Objective: Juvenile myasthenia gravis (JMG) is a rare disorder defined as MG in patients younger than 18 years. Generalized JMG is more common in postpubertal than prepubertal patients. There are no formal international JMG treatment guidelines, and knowledge on treatment patterns and disease burden is limited. The aim of this study was to describe treatment patterns and health care resource utilization (HCRU) for patients with JMG and explore differences in disease presentation between prepubertal-onset (younger than 12 years) and postpubertal-onset (12-17 years) patients.

Methods: Patients with JMG, newly diagnosed from 2008 to 2021, were identified from the US Merative MarketScan® Research Databases. Patients were followed from the first JMG claim (diagnosis/treatment with acetylcholinesterase inhibitors, immunoglobulin [Ig], or plasma exchange [PLEX]). The primary outcome was JMG-related treatment changes during follow-up, assessed descriptively. Rates of MG exacerbation, thymectomy, and acute intravenous immunoglobulin/PLEX treatment were assessed. HCRU was evaluated.

Results: A total of 630 patients (64.1% female; mean [SD] age 9.07 [5.73] years; 57.6% prepubertal onset) were followed for a median (range) of 2.4 (0-13) years. Corticosteroids were started at a median (range) of 1.28 (0-37.02) and 3.19 (0-87.68) months from diagnosis for postpubertal-onset and prepubertal-onset patients, respectively. The rate of thymectomy was highest during treatment with maintenance Ig/PLEX (incidence rate [IR]; [95% CI] per 100 patient-years: 34.62 [14.41-83.17] for postpubertal-onset and 24.24 [9.10-64.60] for prepubertal-onset patients). MG exacerbations were most frequent during the first year of follow-up in both subgroups (34.1% and 30.3%). In postpubertal-onset patients, exacerbation was highest during treatment with maintenance Ig/PLEX and nonsteroid immunosuppressant therapy ([NSIST], mostly polytherapy) (IR [95% CI] 105.81 [68.99-162.29] and 91.22 [65.80-126.47]). For prepubertal-onset patients, exacerbation was most frequent during NSIST (polytherapy) and biologic treatment (IR [95% CI] 140.44 [115.45-170.85] and 142.95 [46.10-443.23]). JMG-related hospitalizations occurred in 36.0% and 30.0% of postpubertal-onset and prepubertal-onset patients, in the first year of follow-up.

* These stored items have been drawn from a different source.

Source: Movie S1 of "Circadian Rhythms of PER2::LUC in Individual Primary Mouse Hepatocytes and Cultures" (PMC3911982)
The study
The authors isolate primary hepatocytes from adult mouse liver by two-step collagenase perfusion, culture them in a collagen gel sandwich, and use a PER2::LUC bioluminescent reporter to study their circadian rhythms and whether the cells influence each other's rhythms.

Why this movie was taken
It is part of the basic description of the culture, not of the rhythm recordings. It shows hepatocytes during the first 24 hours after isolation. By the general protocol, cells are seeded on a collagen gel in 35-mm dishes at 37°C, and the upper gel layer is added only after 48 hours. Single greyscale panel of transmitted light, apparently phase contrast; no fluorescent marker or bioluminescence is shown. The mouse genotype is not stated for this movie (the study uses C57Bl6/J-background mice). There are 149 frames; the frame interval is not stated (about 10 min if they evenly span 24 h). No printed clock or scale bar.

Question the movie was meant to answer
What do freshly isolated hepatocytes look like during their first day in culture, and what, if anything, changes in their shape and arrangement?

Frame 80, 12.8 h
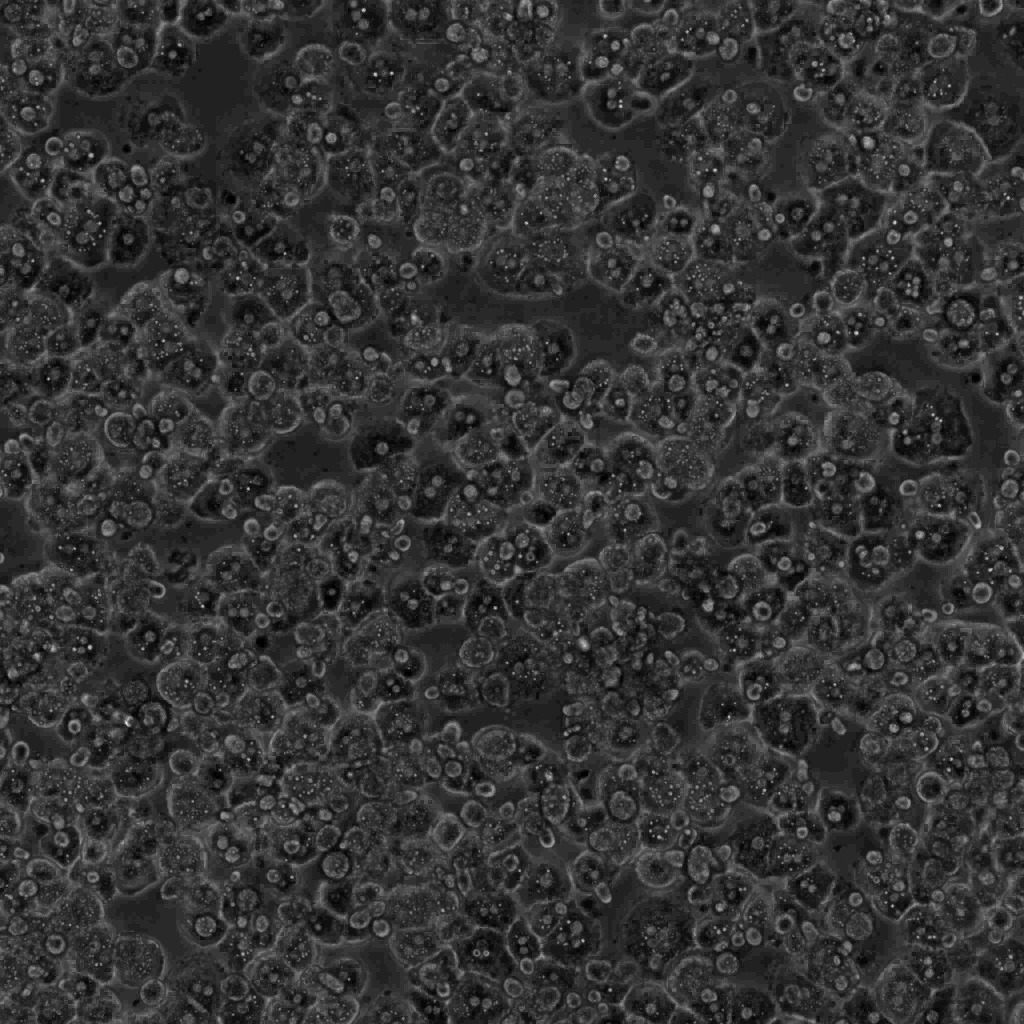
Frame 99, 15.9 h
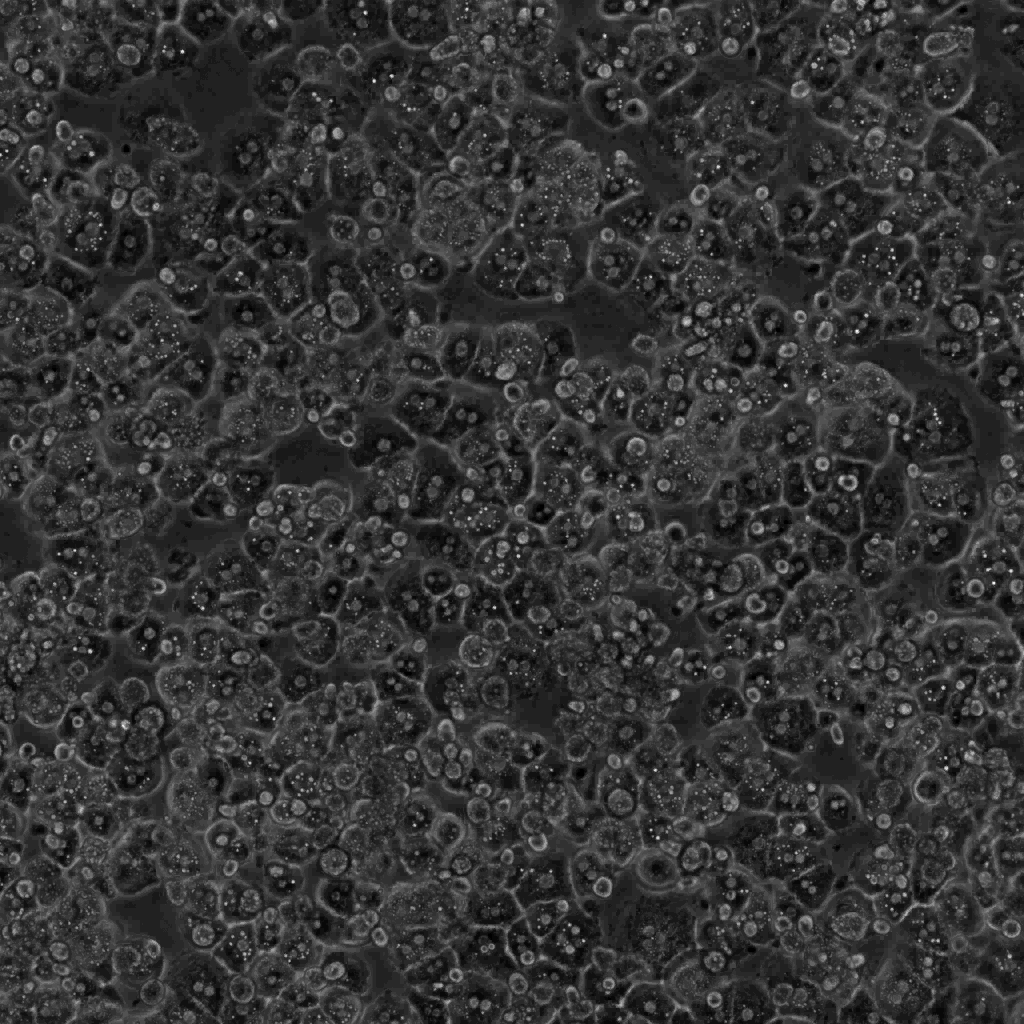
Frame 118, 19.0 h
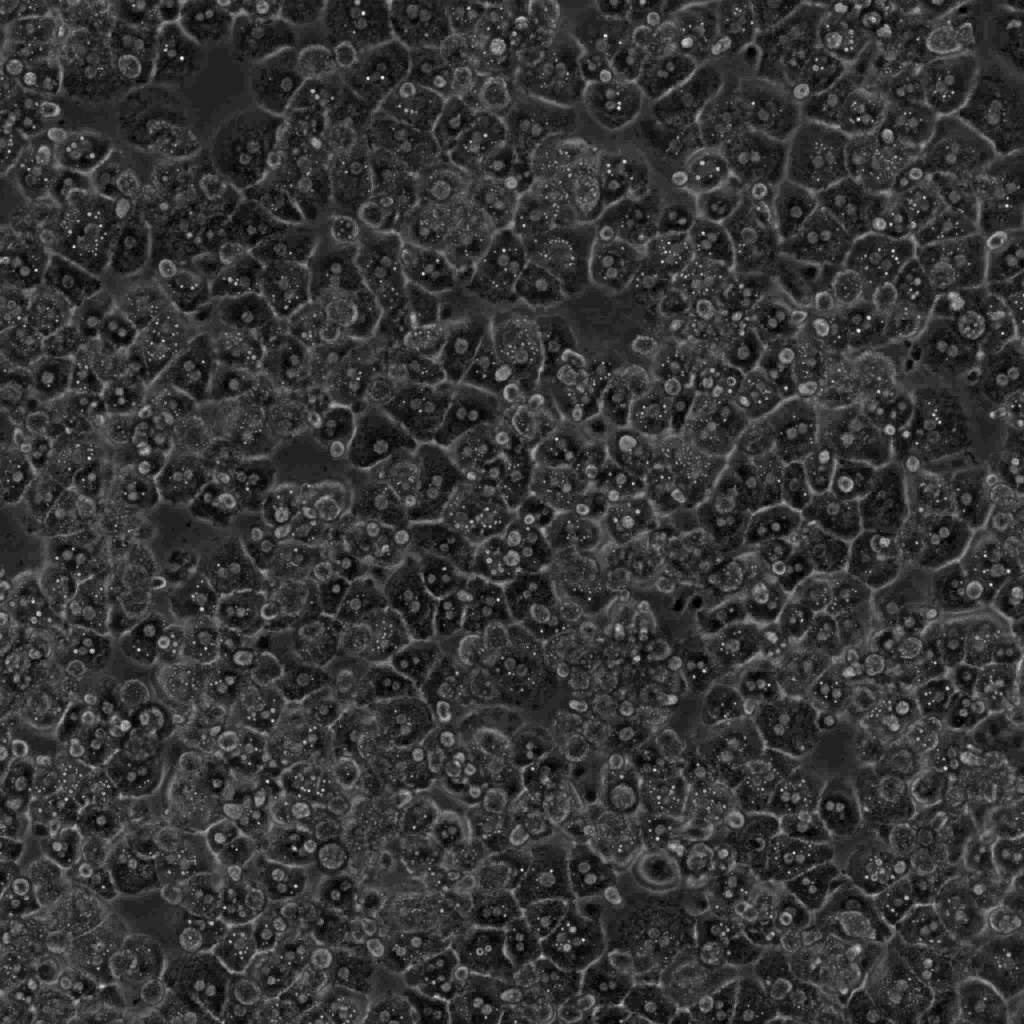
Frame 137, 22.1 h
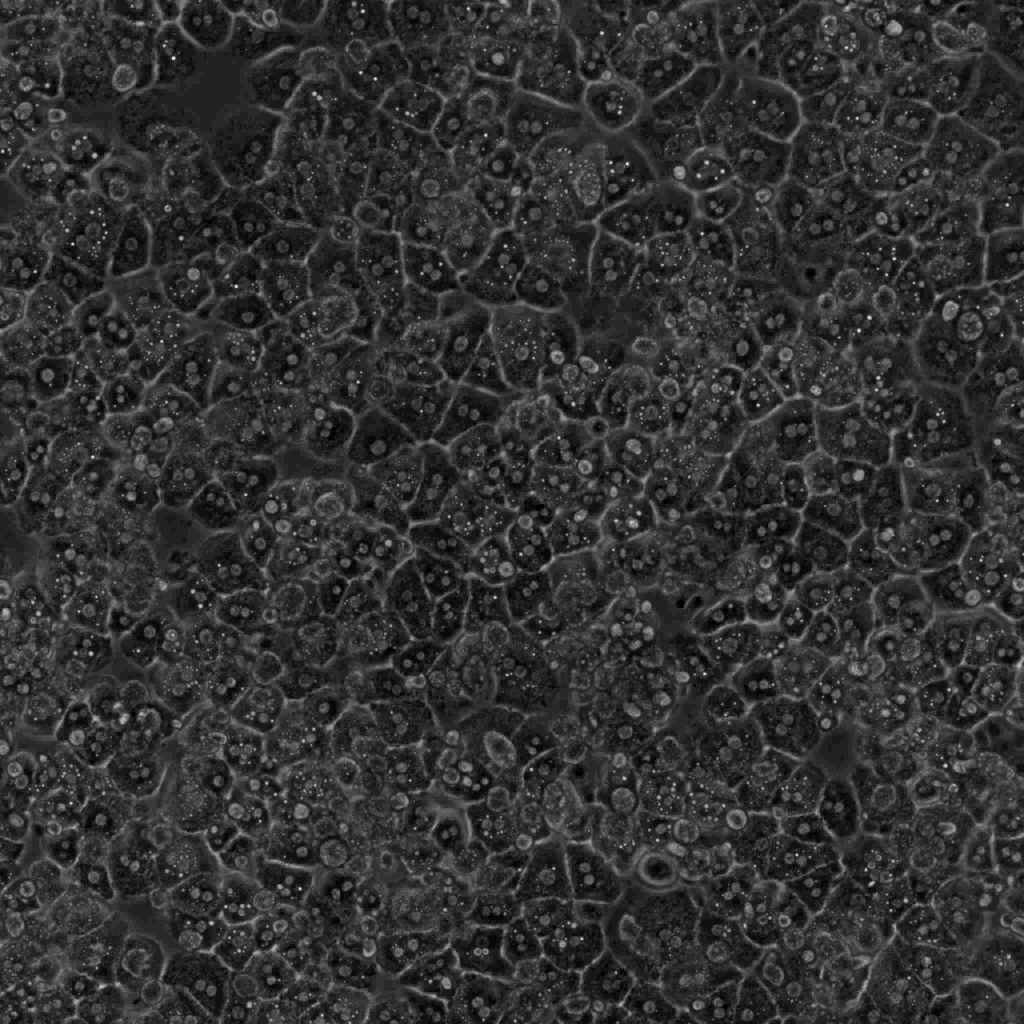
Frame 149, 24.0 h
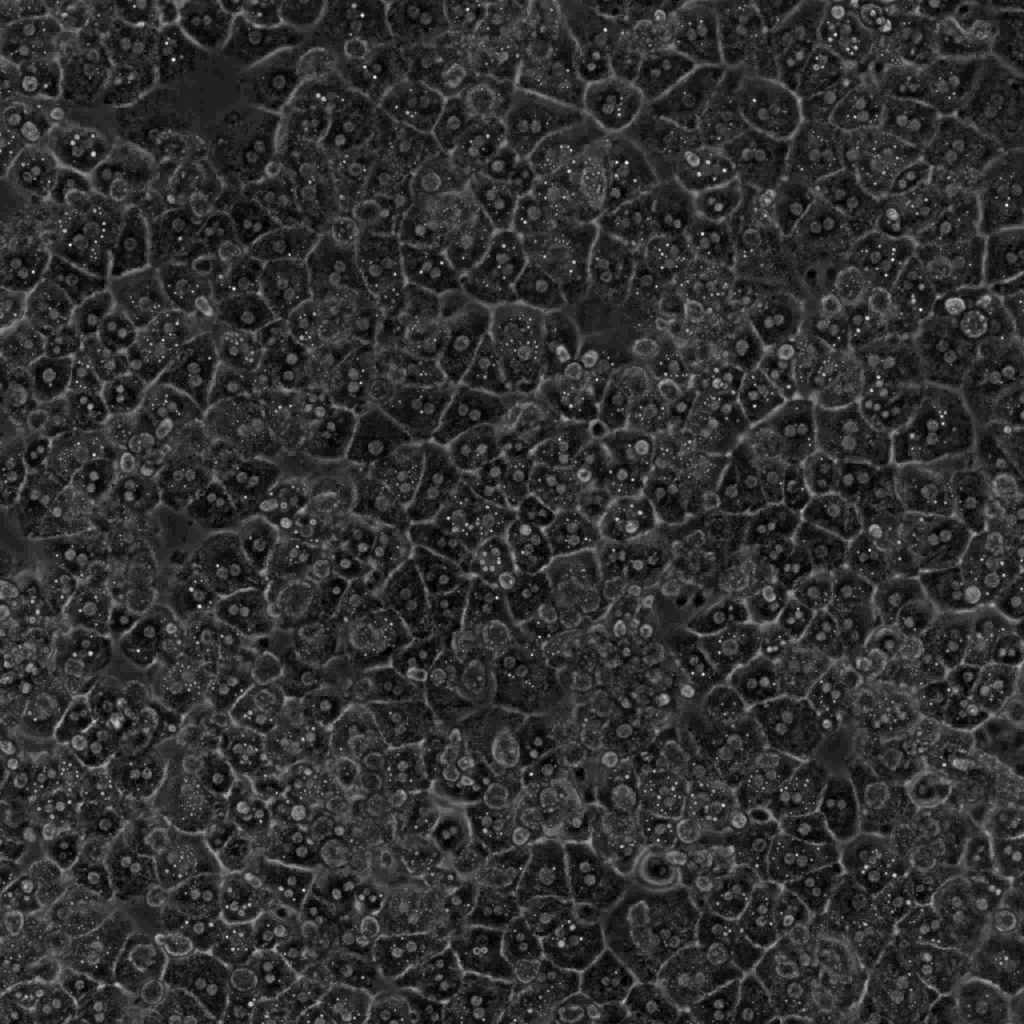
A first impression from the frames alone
A thin dark body emerges, rounds, crosses the gap and spreads again. Seen, and already logged in note 9: a dark patch leaves the gap's upper edge at about 19.3 h, becomes a ring by 20.4 h and flattens at the opposite hepatocytes by about 21.4 h, while hepatocytes barely move. The alternation between thin and round shapes is unlike passive drift of the refractile bodies. Inference: it is a motile non-parenchymal cell, such as a Kupffer or other immune cell, that survived the preparation. This would matter for attributing signals to hepatocytes alone in such cultures.

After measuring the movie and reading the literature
A small crawling cell among liver cells
In a dish of freshly isolated mouse liver cells, a small dark body, probably a crawling non-liver cell, enters a bare patch, rounds up, spreads again and fades from view within about two and a half hours; a second body nearby does something similar but ends as a flat strip, so its identity is less sure.

The cell type of this body cannot be tested here: there is no marker, no resolved nucleus and no second phase-contrast movie. What can be tested is whether it is one real, moving, shape-changing body, and it is.

Freshly isolated hepatocytes mostly stay where they land, flatten and join their neighbours. One bare patch is empty in the frames viewed from 60 to 119. At about 19.3 h a small dark body slides out from its upper border, spreads into a thin patch, gathers into a ring, meets the hepatocyte at the left/lower border, spreads again to the right and has faded by about 21.7 h. The ring is closed in 23 of 24 directions in frame 127 and 24 of 24 in frames 130 and 131, though only 15 of 24 in frame 129. Its core goes from elongated (axis ratio 2.2) to round (1.06). It travels 37 pixels net in eight frames. None of 16 bright bodies tracked nearby does so; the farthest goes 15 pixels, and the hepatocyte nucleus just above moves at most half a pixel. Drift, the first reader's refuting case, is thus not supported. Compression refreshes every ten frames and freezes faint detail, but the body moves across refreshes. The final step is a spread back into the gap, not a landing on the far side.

Conclusions: Patients with JMG escalated rapidly through the treatment hierarchy. Postpubertal-onset patients escalated more quickly to later-line treatments than prepubertal-onset patients. However, some patients continued to experience high HCRU, highlighting the need for new JMG treatments to provide rapid disease control. A limitation is that treatment escalation reasons were not evaluated.